Grayling's grab for Stonehenge cash only confuses the issue

 

It's not been a good week for Chris Grayling. The transport secretary has more egg on his face after hailing transport ‘investment’ in the South West 'more than £2bn', despite the majority of the spending – the £1.6bn Stonehenge Tunnel – currently being unfunded.

It comes after Mr Grayling was lambasted at Prime Minister’s Questions over his handling of the Seaborne Freight fiasco. Labour leader Jeremy Corbyn cited a Freedom of Information disclosure to Transport Network showing that the Department for Transport (DfT) had shortcut its usual procurement processes.

”Local

To coincide with the transport secretary’s visit to the region to announce an £80m package for sea wall defences at Dawlish, just five years after the rail line was washed away, his department published a glossy brochure – whose purpose is, to say the least, slightly questionable – highlighting Government spending in the region.

On his visit to the region, for which the Dawlish announcement appears to have been delayed, Mr Grayling also confirmed £22.5m funding for a link road near Plymouth.

The brochure cites both funding pledges, but its biggest ticket item by far is the plan to build a tunnel at Stonehenge, at a cost of £1.6bn.

However, as Transport Network has reported, the DfT is waiting for the Treasury to clarify how the scheme will be paid for after confirming that it will not be financed through any form of private finance.

In a letter to the transport select committee the DfT’s permanent secretary, Bernadette Kelly, wrote: 'The business cases will be considered in 2019 as planned and the Department is working with HM Treasury to determine the funding route for these schemes as part of this process, but my Department's expectation is that public funding will need to be agreed as part of the spending review.'

The chancellor announced a total moratorium on existing forms of private finance in the Autumn Budget, alongside nearly £29bn for roads over five years through the National Roads Fund, the bulk (£25.3bn) of which will pay for the 2020-25 Highways England Road Investment Strategy (RIS2).

Although Ms Kelly’s letter suggested that funding for the Stonehenge Tunnel – and the link roads for the Lower Thames Crossing – would be in addition to the cash for RIS2, the DfT brochure implies that it will come from there.

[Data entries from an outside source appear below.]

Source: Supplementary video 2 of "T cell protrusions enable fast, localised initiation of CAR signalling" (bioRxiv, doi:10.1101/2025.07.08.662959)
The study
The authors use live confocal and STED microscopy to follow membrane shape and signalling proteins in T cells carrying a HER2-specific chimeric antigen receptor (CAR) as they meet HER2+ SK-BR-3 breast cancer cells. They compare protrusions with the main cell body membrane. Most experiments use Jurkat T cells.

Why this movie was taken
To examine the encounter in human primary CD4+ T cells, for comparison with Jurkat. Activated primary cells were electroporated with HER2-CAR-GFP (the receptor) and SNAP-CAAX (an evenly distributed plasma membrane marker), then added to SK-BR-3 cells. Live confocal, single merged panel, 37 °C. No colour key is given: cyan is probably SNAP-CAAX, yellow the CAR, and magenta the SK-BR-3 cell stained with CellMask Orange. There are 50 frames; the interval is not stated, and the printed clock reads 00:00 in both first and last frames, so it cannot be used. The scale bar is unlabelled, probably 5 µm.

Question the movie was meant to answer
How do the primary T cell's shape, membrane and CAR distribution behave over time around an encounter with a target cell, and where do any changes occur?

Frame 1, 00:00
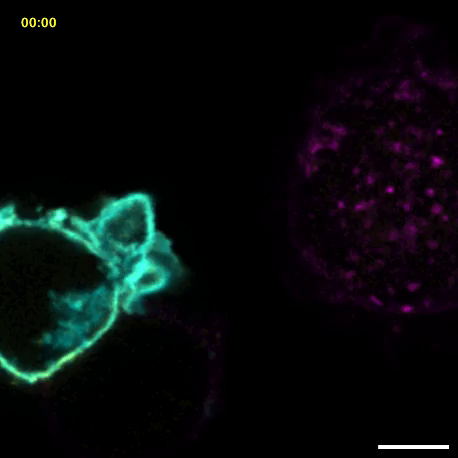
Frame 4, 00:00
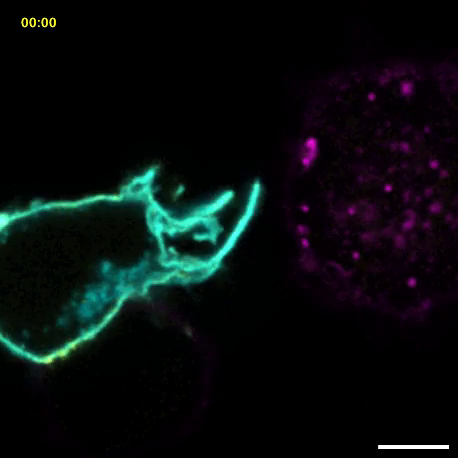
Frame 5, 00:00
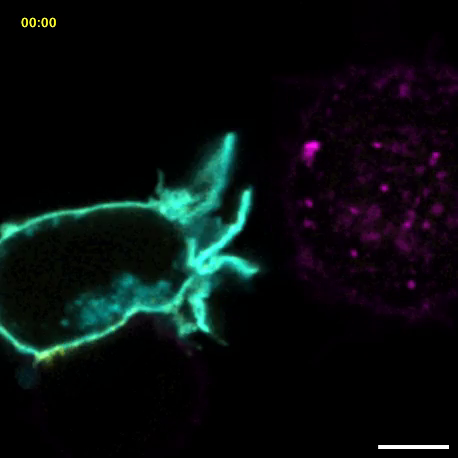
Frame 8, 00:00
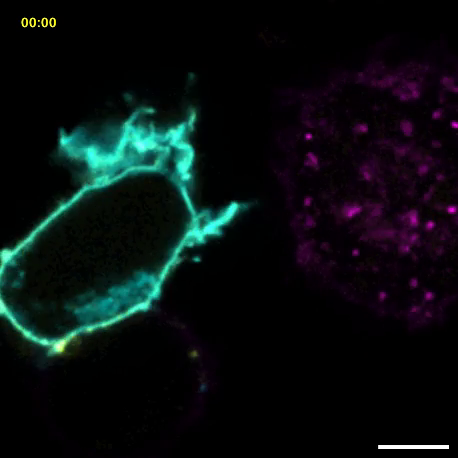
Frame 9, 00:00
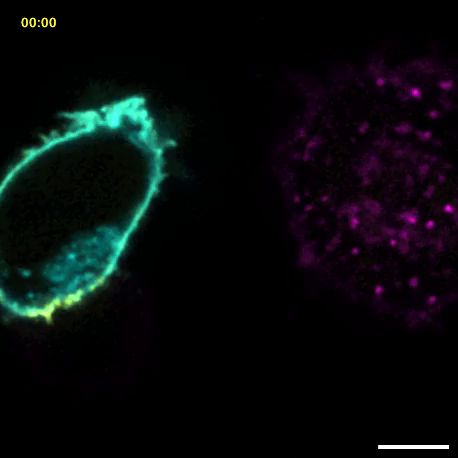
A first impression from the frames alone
Exploratory protrusions are poor in CAR relative to SNAP-CAAX before they become CAR clustering sites. Seen: sheets and blades look consistently SNAP-CAAX-dominated, whereas smooth body membrane carries a higher relative CAR signal. The same kind of process later forms the brightest CAR spots at the target. Inference: CAR may be partly excluded from or slow to enter freshly built lamellae, so clustering there would start from a low-CAR background; or SNAP-CAAX may be enriched in protrusions. Double membranes should raise both markers, so folding alone does not explain the ratio, though display saturation may exaggerate it.

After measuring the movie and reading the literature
Searching T cell blades look mildly receptor-poor
In one human T cell filmed before it grips a cancer cell, the exploring sheets and blades show less engineered receptor per unit of membrane marker than the cell's sides, but the receptor is also graded over the whole cell, so how much of the shortage belongs to the blades themselves is not settled.

What could not be tested comes first. There is one primary cell, one membrane marker and only processed display pixels: background-subtracted and blurred, then compressed. No FRAP, tailless CAR with marker, or second marker in this cell exists here. The cause is therefore untested.

The T cell probes its target with sheets and blades before visible receptor (CAR) clustering. The first reader saw these as rich in SNAP-CAAX and poor in CAR. I measured red (CAR) over blue (SNAP-CAAX), because green saturates. The observation holds. Protrusions stay near 0.27 against 0.28-0.41 on the flank, lower in 15 of 16 frames, or 11 of 12 with enough flank pixels. At equal marker brightness CAR is 25-35% lower, so marker saturation is not the cause. The gap did depend on segmentation: a cruder one made it smaller, with two reversed frames.

The smooth membrane is itself graded: 0.27-0.28 facing the target, 0.31-0.34 on top, about 0.4 at the rear, 0.53-0.60 beside a faint neighbour. Large blades sit mostly at the front, so part of the contrast comes from position. The gap also narrows when the cell rounds up in frames 14-16.

How much belongs to the blades is unsettled. Against membrane within 60 pixels, blade roots included, the median is 0.93, below 1 in 24 of 40 objects. Against smooth membrane in the same frame it is about 0.71, below 1 in 18 of 19 usable pairs; near-front pairs are 0.75-0.92, and the top blade of frames 11-13 is 0.6-0.7. These last numbers count against a pure gradient.

Jurkat movies show a smaller, less regular effect: 0.94 in video 1 (5 of 9 frames below 1) and 0.96 in video 3 (5 of 6 well-segmented frames), with some matched-brightness bins 10-19% low and one reversed. Against Lck, CAR was lower in 5 of 5 hand-placed blade boxes in one cell, a weak argument that the marker alone is not responsible.

The authors plot the comparison in Jurkat and find CAR matching CAAX in resting protrusions and about 0.95 v 0.92 in non-contacting protrusions and body. For this cell the caption says no preferential localisation, without a plot; the EMBO J version says neither to nor out of protrusions.

Verdict: a real, modest ratio difference in one cell, from a whole-cell gradient plus a local blade deficit of unsettled size. Exclusion or slow entry is possible, not shown.

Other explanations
(a) Real local shortage of CAR (exclusion or slow entry) as the main cause in this cell, about 25%. For: same-frame smooth pairs 18 of 19, matched brightness, top blade, CAR/Lck 5 of 5 boxes. Against: body within 60 px gives 0.93 with 16 of 40 objects above 1; frame 15 equal; authors' Jurkat plots show no deficit. Exclusion and slow entry cannot be told apart.
(b) Flank CAR raised by vesicles or GFP background under the membrane, about 15%, possibly contributing to all the ratios, including CAR/Lck. For: interior R about 5. Against: subtraction moves the ratio only from 0.69 to 0.72.
(c) SNAP-CAAX enriched in blades, about 5%. For: no second marker in this cell. Against: CAAX matches CAR in Jurkat; CAR/Lck dips too (crude).
(d) Display, compression or rolling-ball subtraction alone, about 5%. Against: matched-brightness test. Exact ratios are unreliable because channels were background-subtracted.
(e) Channel motion: area sums should cancel it.

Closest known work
Nearest, opened by keyword: PMC13187322 (EMBO J version), same CAR, marker and cell; states no localisation to or out of protrusions, quantified in Jurkat. Left as new: only the measured deficit and the front-rear gradient in this one primary cell. PMC12265740 (bioRxiv copy): not opened under this id, read through the DOI. PMC6679585 (opened by keyword): C. elegans filopodia and folds explain apparent enrichment when two membrane probes are compared; same caution, opposite sign. PMC9163104 (opened by keyword): MUC1 redistributed by curvature relative to CAAX or CellMask in U2OS and HeLa, about 0.9 at nanopillars; similar ratio method, but MUC1 prefers protrusions. PMC2965768 and PMC3619129 (abstracts only): uropod-enriched proteins in polarised T cells, a known rear-front class; not CAR.

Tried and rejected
First segmentation took front ruffles into the body, gave a smaller gap and two reversed frames; replaced by a larger opening, so the size of the gap depends on segmentation. Interior subtraction in the lower Golgi-side sector gave impossible ratios (median 1.2); pairs drawing on it are left out of the 19. G-based ratios dropped because G saturates. Video 3 frames 4-6 badly segmented. Post-contact protrusion ratios not used, because flank bands then include the synapse. My earlier wording, that only a small local deficit remains beside target-facing blades, is withdrawn: the smooth-membrane pairs speak against it. Literature searches on leading-edge CAR, TCR or CAAX found nothing closer.

It states: ‘As part of our £29bn improvement package on England's most important roads, the government is investing in new high quality dual carriageway connections in the South West, connecting Camborne to the M5 at Exeter, and the M5 at Taunton to the M3 at Basingstoke.

This is part of a longer-term aim to extend dualling to Penzance and includes a £1.6bn investment in a 1.8-mile tunnel to bypass Stonehenge.’

To be fair to the DfT, it isn't entirely clear what part the cost of Stonehenge plays in the £2bn headline figure, given that it has made no attempt to add up the seemingly random list of projects, which include large chunks of national spending with no attempt to estimate the region's share.

In fact, the document itself doesn't mention the 'more than £2bn' figure at all. That seems to be a figment of his - and his press officers' - imagination.

Transport Network has approached the DfT for comment.